Dhaka,

27 July 2024


Fireworks, weapons light skies as world enters 2024

World Desk

Published: 10:32, 1 January 2024

Fireworks, weapons light skies as world enters 2024

Photo: Collected

Fireworks illuminated skies over Paris, Rio and Sydney to celebrate the entry to 2024, while in Israel, Gaza and Ukraine, rockets and strikes marked the year's earliest hours.

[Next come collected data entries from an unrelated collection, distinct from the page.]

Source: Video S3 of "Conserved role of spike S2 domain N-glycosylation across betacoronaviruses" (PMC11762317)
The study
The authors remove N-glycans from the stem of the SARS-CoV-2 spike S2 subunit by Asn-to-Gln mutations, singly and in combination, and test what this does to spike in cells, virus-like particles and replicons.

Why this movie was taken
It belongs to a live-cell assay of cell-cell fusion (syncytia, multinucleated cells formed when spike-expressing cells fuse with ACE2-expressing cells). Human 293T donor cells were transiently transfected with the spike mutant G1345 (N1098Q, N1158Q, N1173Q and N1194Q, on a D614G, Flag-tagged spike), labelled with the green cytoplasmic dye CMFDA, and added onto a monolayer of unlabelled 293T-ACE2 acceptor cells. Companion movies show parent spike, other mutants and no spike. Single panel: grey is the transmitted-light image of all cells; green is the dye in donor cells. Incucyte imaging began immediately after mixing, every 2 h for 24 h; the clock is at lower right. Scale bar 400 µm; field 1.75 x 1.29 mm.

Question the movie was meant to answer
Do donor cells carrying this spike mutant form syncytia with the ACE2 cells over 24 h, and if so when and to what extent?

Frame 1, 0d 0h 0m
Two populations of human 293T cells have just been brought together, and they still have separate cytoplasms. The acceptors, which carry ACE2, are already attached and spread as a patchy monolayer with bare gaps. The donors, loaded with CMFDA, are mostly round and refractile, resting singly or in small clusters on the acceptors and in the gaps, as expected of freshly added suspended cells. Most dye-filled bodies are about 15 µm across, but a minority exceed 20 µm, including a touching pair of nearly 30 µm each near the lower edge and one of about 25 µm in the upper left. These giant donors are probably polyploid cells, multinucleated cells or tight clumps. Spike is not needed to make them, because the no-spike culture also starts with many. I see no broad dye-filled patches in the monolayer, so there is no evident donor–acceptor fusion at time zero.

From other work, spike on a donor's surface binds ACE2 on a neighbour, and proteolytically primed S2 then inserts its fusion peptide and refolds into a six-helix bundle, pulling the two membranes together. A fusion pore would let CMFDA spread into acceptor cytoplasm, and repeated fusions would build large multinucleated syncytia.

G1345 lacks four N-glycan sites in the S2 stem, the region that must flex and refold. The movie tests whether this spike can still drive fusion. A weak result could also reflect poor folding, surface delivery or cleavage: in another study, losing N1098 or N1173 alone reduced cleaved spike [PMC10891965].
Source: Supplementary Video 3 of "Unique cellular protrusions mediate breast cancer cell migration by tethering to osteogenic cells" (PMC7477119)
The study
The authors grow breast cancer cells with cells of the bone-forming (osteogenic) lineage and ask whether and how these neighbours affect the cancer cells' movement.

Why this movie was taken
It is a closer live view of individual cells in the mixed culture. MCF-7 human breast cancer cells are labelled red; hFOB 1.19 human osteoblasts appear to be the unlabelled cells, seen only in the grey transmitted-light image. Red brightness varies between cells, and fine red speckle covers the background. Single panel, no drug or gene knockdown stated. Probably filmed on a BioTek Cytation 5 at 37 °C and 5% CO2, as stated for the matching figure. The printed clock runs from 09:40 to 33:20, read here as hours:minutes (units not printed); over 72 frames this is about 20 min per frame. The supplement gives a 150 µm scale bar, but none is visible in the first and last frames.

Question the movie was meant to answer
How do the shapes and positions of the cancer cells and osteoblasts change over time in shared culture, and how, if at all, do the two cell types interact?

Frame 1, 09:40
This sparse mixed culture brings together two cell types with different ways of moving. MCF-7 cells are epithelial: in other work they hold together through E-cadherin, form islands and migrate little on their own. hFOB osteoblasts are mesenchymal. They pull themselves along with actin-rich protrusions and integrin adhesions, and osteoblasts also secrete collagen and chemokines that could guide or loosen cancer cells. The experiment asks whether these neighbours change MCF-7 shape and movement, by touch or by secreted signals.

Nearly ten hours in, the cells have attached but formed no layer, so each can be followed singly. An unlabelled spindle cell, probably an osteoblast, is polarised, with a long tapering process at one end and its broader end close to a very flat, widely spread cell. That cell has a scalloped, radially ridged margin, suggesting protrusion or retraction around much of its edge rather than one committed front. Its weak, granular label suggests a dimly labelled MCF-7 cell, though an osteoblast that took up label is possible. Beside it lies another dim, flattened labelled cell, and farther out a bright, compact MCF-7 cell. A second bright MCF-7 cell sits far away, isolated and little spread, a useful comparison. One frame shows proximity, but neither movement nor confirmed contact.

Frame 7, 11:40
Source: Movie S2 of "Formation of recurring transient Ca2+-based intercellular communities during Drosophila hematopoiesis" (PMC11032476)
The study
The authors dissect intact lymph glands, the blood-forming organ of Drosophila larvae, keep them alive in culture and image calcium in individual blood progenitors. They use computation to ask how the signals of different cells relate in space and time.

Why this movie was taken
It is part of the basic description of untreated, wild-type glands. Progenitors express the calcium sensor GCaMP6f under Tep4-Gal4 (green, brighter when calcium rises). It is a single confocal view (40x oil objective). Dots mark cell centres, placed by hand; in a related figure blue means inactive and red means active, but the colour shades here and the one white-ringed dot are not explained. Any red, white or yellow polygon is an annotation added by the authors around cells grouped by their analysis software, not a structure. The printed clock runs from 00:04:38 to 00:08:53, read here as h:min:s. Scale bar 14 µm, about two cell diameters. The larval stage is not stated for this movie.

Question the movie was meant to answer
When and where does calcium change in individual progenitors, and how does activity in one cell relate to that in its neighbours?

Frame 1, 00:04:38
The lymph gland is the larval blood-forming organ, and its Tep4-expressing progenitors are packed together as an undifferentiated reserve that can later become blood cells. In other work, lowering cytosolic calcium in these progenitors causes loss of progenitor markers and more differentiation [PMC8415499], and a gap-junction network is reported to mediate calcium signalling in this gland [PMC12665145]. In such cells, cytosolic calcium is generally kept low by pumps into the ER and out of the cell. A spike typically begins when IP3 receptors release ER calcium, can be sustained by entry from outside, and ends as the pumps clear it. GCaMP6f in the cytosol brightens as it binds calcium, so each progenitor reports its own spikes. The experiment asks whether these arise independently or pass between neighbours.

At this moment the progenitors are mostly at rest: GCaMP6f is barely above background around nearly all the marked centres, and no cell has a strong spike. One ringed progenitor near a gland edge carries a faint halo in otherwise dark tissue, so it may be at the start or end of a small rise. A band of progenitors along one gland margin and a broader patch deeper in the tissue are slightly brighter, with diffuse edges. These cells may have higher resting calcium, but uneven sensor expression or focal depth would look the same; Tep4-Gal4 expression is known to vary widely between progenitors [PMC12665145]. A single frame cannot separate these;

 Much of the world's population -- now more than eight billion -- is hoping to shake off high living costs and global tumult in 2024, which will bring elections concerning half the world's population and the Paris Olympics.
 
   But with the new year barely started there were already ominous signs: at the stroke of midnight in Gaza a barrage of rockets was fired towards Israel -- a twisted reflection of the fireworks lighting up night skies elsewhere
around the world.
 
   In New York City, thousands of visitors lined up for a chance to see the annual dropping of a giant illuminated ball in Times Square.
 
   Nearby stallholders hawked vuvuzelas and 2024-branded hats as police fanned out across central Manhattan, towing suspicious cars, closing roads and manning a ring of steel screening would-be revelers.
 
   Hours earlier, more than a million partygoers had packed in around the harbor in Sydney, the self-proclaimed "New Year's capital of the world," to watch eight tonnes of fireworks.
 
   Pyrotechnics also illuminated the skies in Auckland, Hong Kong, Manila and Jakarta.
 
   Nudist bathers wearing Santa hats waded into the mild waters of southern France, while revelers danced in the streets in Greece's Thessaloniki.
 
   In Denmark, popular Queen Margrethe II, Europe's longest-serving monarch, chose her New Year's Eve address to announce her coming abdication.
 
   The 83-year-old monarch will step down in favor of her son, Crown Prince Frederik, after 52 years on the throne.
 
   The last 12 months brought "Barbenheimer" to the box office, a proliferation of human-seeming artificial intelligence tools, and a world- first whole-eye transplant.
 
   India outgrew China as the world's most populous country, and then became the first nation to land an unmanned craft on the Moon's south pole.
 
   It was also the hottest year since records began in 1880, with a spate of climate-fuelled disasters striking across the world.
 
   Fans bade adieu to "Queen of Rock 'n' Roll" Tina Turner, "Friends" actor Matthew Perry, hell-raising Anglo-Irish songsmith Shane MacGowan, and master dystopian novelist Cormac McCarthy. - Rebuilding -
 
   2023 will be remembered for war in the Middle East, after Hamas's unprecedented October 7 raids on southern Israel and Israel's ferocious reprisals on Gaza.
 
   The United Nations estimates that almost two million Gazans have been displaced since Israel's siege began, or about 85 percent of the peacetime population.
 
   With once-bustling Gaza City neighborhoods reduced to rubble, there were few places left to mark the new year -- and fewer loved ones to celebrate with.